Advise and Conquer

Can centralized advising boost four-year graduation rates?

Iris Camille Claudio

With two fall classes behind it and another on the way, UT’s experiment with centralized advising for first-year students appears to be working as intended. Created to help students who didn’t know what major to pursue, the Center for Strategic Advising, located in the School of Undergraduate Studies, offers them close guidance while they sample the University’s wide range of academic delights for one or two years before choosing one they really like. It’s all with an eye toward improving retention and graduating more students within four years.

Before 2009, students applying to UT had to pick the college in which they expected to major. Unfortunately, many prospective students did not have enough good information to choose well. And many first-year students, who arrived in, say, communications only to learn they might want to do business or engineering or math, could only get advising within their college. As a result, they chose majors that were inappropriate for them and later, in the inevitable process of changing, lost valuable time toward graduation.

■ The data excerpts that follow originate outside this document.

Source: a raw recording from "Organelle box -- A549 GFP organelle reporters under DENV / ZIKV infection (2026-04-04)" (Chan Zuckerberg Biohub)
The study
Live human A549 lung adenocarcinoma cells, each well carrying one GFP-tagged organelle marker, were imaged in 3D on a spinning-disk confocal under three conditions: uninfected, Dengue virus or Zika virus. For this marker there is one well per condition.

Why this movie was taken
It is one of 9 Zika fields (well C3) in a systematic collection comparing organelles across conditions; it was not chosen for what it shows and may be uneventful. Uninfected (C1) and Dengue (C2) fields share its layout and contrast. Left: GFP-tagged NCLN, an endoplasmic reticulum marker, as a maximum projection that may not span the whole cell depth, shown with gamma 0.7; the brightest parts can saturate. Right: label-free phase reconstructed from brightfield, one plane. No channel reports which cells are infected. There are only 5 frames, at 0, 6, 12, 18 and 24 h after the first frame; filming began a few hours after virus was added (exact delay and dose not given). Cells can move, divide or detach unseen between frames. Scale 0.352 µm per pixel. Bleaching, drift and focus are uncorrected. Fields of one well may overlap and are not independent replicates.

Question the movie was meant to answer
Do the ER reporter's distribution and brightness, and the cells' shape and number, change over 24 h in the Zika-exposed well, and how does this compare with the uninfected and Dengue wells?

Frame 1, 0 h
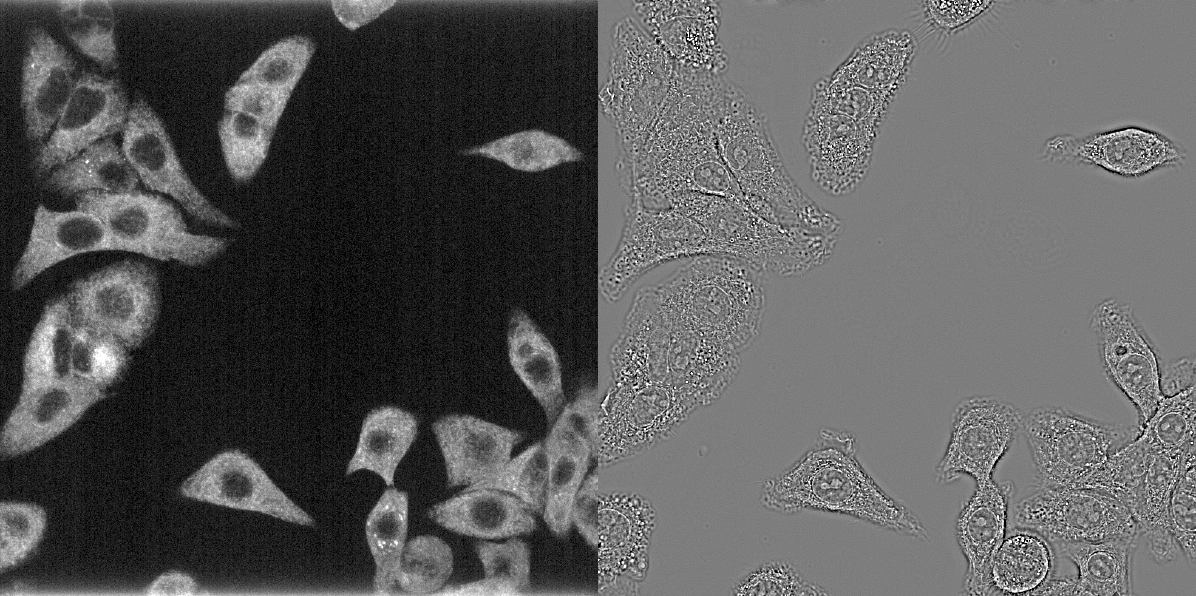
These A549 cells, an epithelial lung line, carry GFP on NCLN (nicalin), an ER membrane protein. Other work places it with NOMO and TMEM147 in a complex at the translocon, where ribosomes help multi-spanning membrane proteins insert and fold. The ER is continuous with the nuclear envelope and spreads through the cytoplasm as sheets and tubules. Zika depends on it: in other studies its polyprotein is made and threaded through ER membrane, and its RNA is copied in ER invaginations, often gathered beside the nucleus. The experiment asks whether that takeover visibly redistributes NCLN or harms the cells.

A few hours after virus addition, most cells look well spread and adherent, in small islands with bare substrate between them. NCLN fills their cytoplasm, largely spares the nuclei and outlines several as a thin rim, as expected for ER; individual tubules are not resolved. One cell in the left-hand island holds a dense NCLN patch beside its nucleus. This could be early ER remodelling, but locally thicker cytoplasm or stacked ER would look similar in projection. Two cells contain bright puncta of unknown identity. A round cell in the lower island may be entering mitosis or losing adhesion. Nothing here identifies infected cells.

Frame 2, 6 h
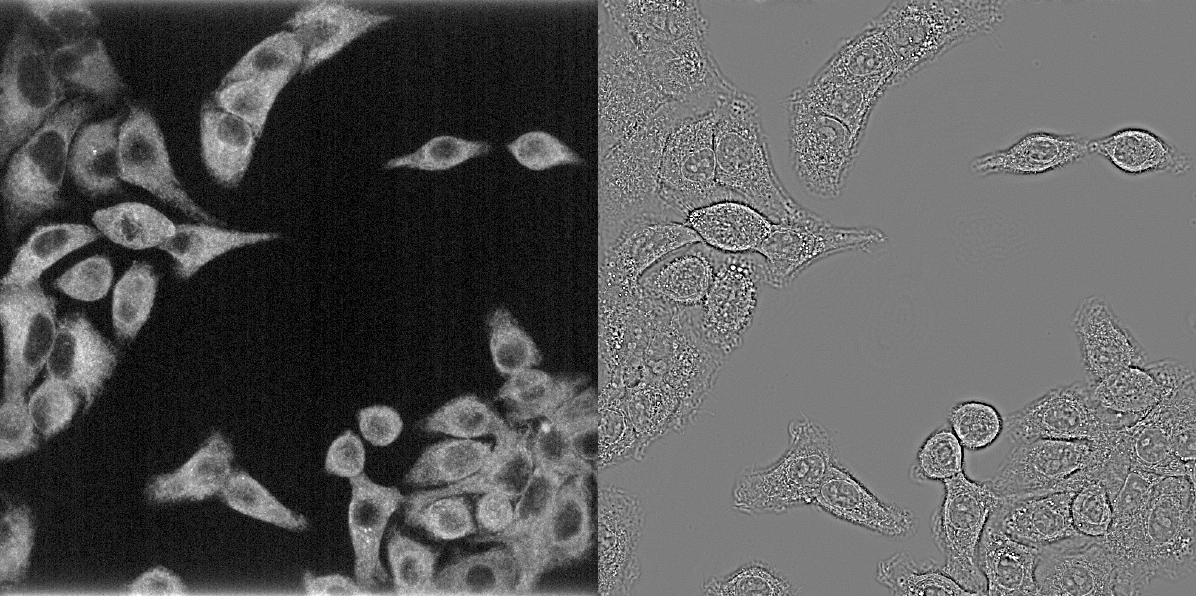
The culture is mainly proliferating, so any Zika replication has not stopped these cells from dividing. Where two isolated cells stood, one spindle-shaped and one triangular, there are now two adjoining pairs, most simply sister cells, although the divisions fell between frames. Two compact cells have replaced a broad cell in the left island and are probably daughters still respreading; the small round pair beside the lower island may be the same. One lens-shaped cell in the left island has lost its smooth nuclear outline, and NCLN surrounds a ragged central gap. This fits mitosis: in dividing cells generally, the nuclear envelope breaks down and ER membrane is kept off the chromosomes.

The dense patch of NCLN beside one nucleus has spread into a broader, weaker cytoplasmic signal, if this is the same cell. That favours transient thickness or crowding over a growing replication site. Elsewhere NCLN remains diffuse around clear nuclei, with no consistent ER collapse, but early infection could look the same.

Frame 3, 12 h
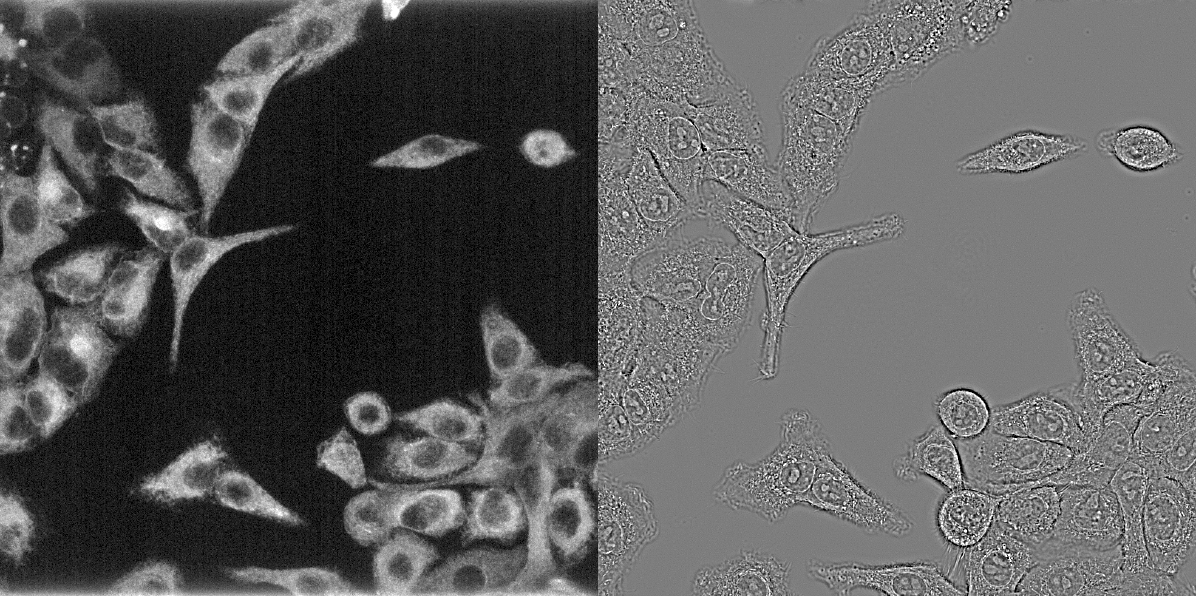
NCLN is now concentrating beside the nucleus in several cells at once, the first change here that resembles Zika remodelling of the ER. In the left island, at least three cells hold a compact dense NCLN patch against one side of the nucleus, and in two the nucleus is curved or flattened around it. In Zika-infected HeLa cells, ER membrane gathers in just this place as viral RNA rises [PMC10754076]; the nuclear bending is probably mechanical. One patch lies where the 0 h patch had spread by 6 h, so if this is the same cell, its ER has condensed again and transient thickness explains it less well. Two uninfected fields at this time show few dense spots, so crowding or recent division alone is an unlikely cause. The NCLN collars around several lower-island nuclei are weaker evidence, because uninfected cells form them too.

The mitotic cell is no longer recognisable; the patch-bearing cell near its site may be a daughter. Another lower-island cell has rounded and lost its clear nuclear outline in phase, so it may be entering mitosis, while the smaller round cell keeps its nucleus. At the left edge, faint nuclear rims with bright puncta lie within cells that phase shows spread, so these are probably weakly expressing cells. Most cells remain attached.

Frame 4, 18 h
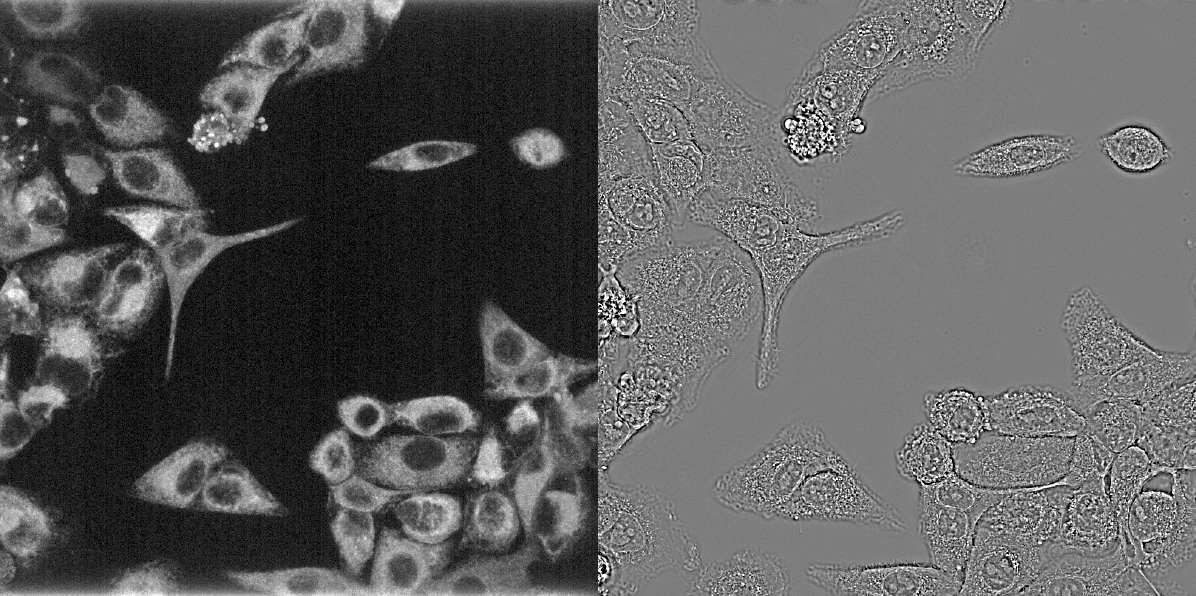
The ER is now drawing inward in the patch-bearing cells of the left island, which strengthens the case for Zika remodelling. Their NCLN masses have persisted and mostly broadened since 12 h without becoming brighter. In one cell the mass lies against the nucleus with strands radiating outward, and in another the nucleus still curves around it. NCLN is sparse in the outer cytoplasm although phase shows it still spread, so the ER has probably redistributed without the whole cell rounding up. Persistence for 6 h argues against transient thickness, but ER stress could look similar. Dense juxtanuclear NCLN has also appeared in several lower-island cells, so the change is no longer confined to one island.

Division probably continues beside this: the cell that had rounded in the lower island is replaced by two small adjoining cells, each with a nucleus. Cells are also dying. The tapered cell ending the upper island has become a blebbing, granular body packed with NCLN-bright vesicles, which fits apoptosis, and similar granular bodies have appeared at the left edge. That cell had no compact patch at 12 h, so patches need not precede death. One lower-island cell is broad and unusually smooth in phase, perhaps swollen. The triangular and spindle cells keep diffuse NCLN, which would fit uneven infection.

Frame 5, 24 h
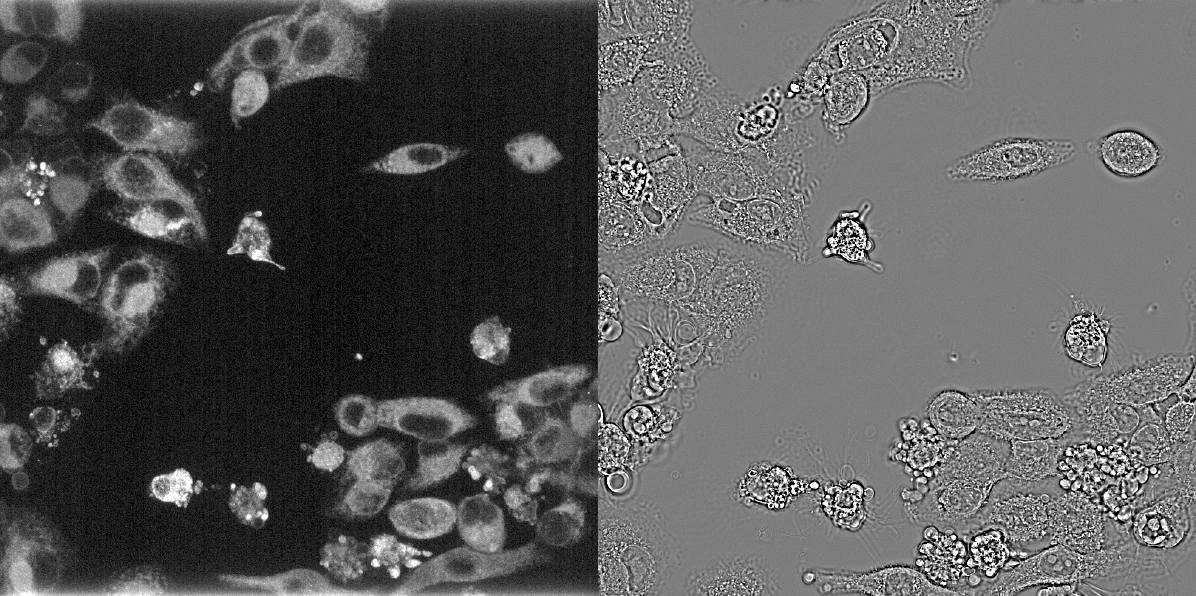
Cell death has spread through the culture, and it is the largest change of the movie. Both triangular sister cells and the long-armed cell beside the left island, all well spread with diffuse NCLN at 18 h, have collapsed into small blebbed bodies, some trailing the thin threads left by retracting cells. At least five lower-island cells have done the same. This fits apoptosis. NCLN is brighter in some bodies, probably because the ER is compacted, and no brighter than in living cells in others. Diffuse NCLN at 18 h therefore did not predict survival, though these deaths do not show that those cells were infected.

At least three patch-bearing cells of the left island survive. Two neighbours hold smoother, more sharply bounded masses against indented nuclei, and a third beside them holds a very bright one, as expected if ER remodelling continues. The cell with radiating strands at 18 h has apparently broken into vesicles around a bright core, and a dense wedge of NCLN in the lower island has given way to a blebbing body. Patches therefore neither require nor prevent early death. The isolated spindle and round cells persist, but one of the two small round cells beside the lower island, probable sisters, has blebbed while the other remains intact.

Two uninfected fields imaged the same way keep spreading with little blebbing, so imaging damage alone is an unlikely cause. Virus-induced death is plausible, and in other work Zika-exposed A549 cells begin to round about 24 h after infection [PMC9431523].

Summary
The ER makes membrane proteins, and Zika depends on its membranes to make viral protein and copy RNA. NCLN sits at ER sites where multi-spanning proteins are inserted. At 0 h most cells were spread, with NCLN through the cytoplasm and around nuclei. One already had a dense patch beside its nucleus. By 6 h two isolated cells had become probable sister pairs, and another looked mitotic, so the culture was still proliferating. At 12 h several left-island cells held compact NCLN masses beside the nucleus, some with indented nuclei. By 18 h the masses had broadened, outer cytoplasm held little NCLN, dense NCLN had appeared in lower-island cells, one more cell had probably divided, and blebbing cells had appeared. By 24 h death was widespread: both triangular sisters, the long-armed cell and at least five lower-island cells were shrunken and blebbed, as in apoptosis. At least three left-island cells with masses survived. The sequence fits Zika remodelling followed by death, but infection was never identified.

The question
Yes for distribution, shape and survival in this field; the comparison supports a virus effect but cannot prove it. NCLN changes from mostly diffuse (0 and 6 h) to juxtanuclear masses (12 h onward). Spots more than twice as bright as a typical cell rise from 3 to 15, some of them dying bodies. A second Zika field goes from 2 to 19, while two uninfected fields stay at 3 to 5 at the start and 4 at the end. Two Dengue fields start higher, at 7, and end at 13 and 14; in one, many are evenly bright cells rather than masses. Overall brightness does not rise: typical signal within cells falls by about a fifth here and in the other Zika field, 13 to 18% in uninfected and about 10% in Dengue fields, so bleaching or spreading may contribute. NCLN-covered area grows from 29 to 37% of the field by 12 h and returns to 29% by 24 h. It rises steadily without virus (28 to 54% and 36 to 61%) and stalls after 18 h in the other Zika and both Dengue fields. Blebbed, granular area at 24 h is about 3,200 µm² here, 480 in the other Zika field, 310 and 1,760 in Dengue, and about 80 and 140 uninfected. Masses therefore recur in the Zika well, whereas the extent of death varies by field and also occurs with Dengue. With one well per condition, well effects remain possible; cell loss is inexact because cells cross the field edge.

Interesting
1. ER masses neither require nor prevent early death. At least three cells with masses survive at 24 h, others with masses die, and cells without compact masses die too. Masses could be replication sites, ER stress or a tag effect. Zika replication compartments in HeLa hold about half of the cell's ER and form rapidly from 16 h after infection [PMC10754076], a similar place and probably a similar time. The 0 h patch lies where a mass sits at 12 h, in what may be the same cell. Confidence: moderate for the lack of a simple link, low for the cause. Test: stain NS3 and dsRNA after live imaging, add electron microscopy, and compare a second ER marker.

2. Probable sisters often, but not always, share fate. Both triangular sisters die between 18 and 24 h; the spindle and round pair both survive; two left-island sisters both form masses and survive. In the small round pair beside the lower island, one blebs and the other persists. Sisters may inherit infection or a similar death threshold, or share a neighbourhood. Confidence: low, with four inferred pairs. Test: track many lineages at short intervals with a Zika reporter, comparing sisters with unrelated neighbours.

3. One lower-island cell is broad and unusually smooth in phase at 18 h, perhaps from swelling or flattening; its fate is unclear. Confidence: low. Test: frequent 3D volume imaging with a membrane-integrity dye and caspase reporter.

Since the fall of 2009, however, applicants unsure of what they want to study have been allowed to opt directly in to the School of Undergraduate Studies, which itself does not have any majors. There, specially trained advisors help students choose a major within any of the other colleges and help them apply, so that they graduate in four years.

“I have always thought it cruel to require students to choose a major before they come to college,” says Paul Woodruff, dean of the School of Undergraduate Studies. “The University offers many more opportunities than a high school student can imagine, and we need to help each student find the opportunity that works best. Smart students, after a little exploration and some skilled advising, always make good choices.”

The initial numbers look promising. The college expanded from 769 students in its first year to 1,570 in its second. At press time, 677 have declared majors in other colleges, including the most competitive ones. Had they all gone into liberal arts, it would have spelled disaster for one of the Commission of 125’s key notions: that there are bright students who just don’t yet know what they want to do, and that centralized advising can help them decide.

Promising as these early numbers are, administrators won’t know yet if they’ve discovered a working formula until students in these first few cohorts start graduating. If they show a better four-year graduation rate, the centralized advising model—widespread at competitor schools—will be validated here, and UT will be able to point to the program as a real academic productivity gain.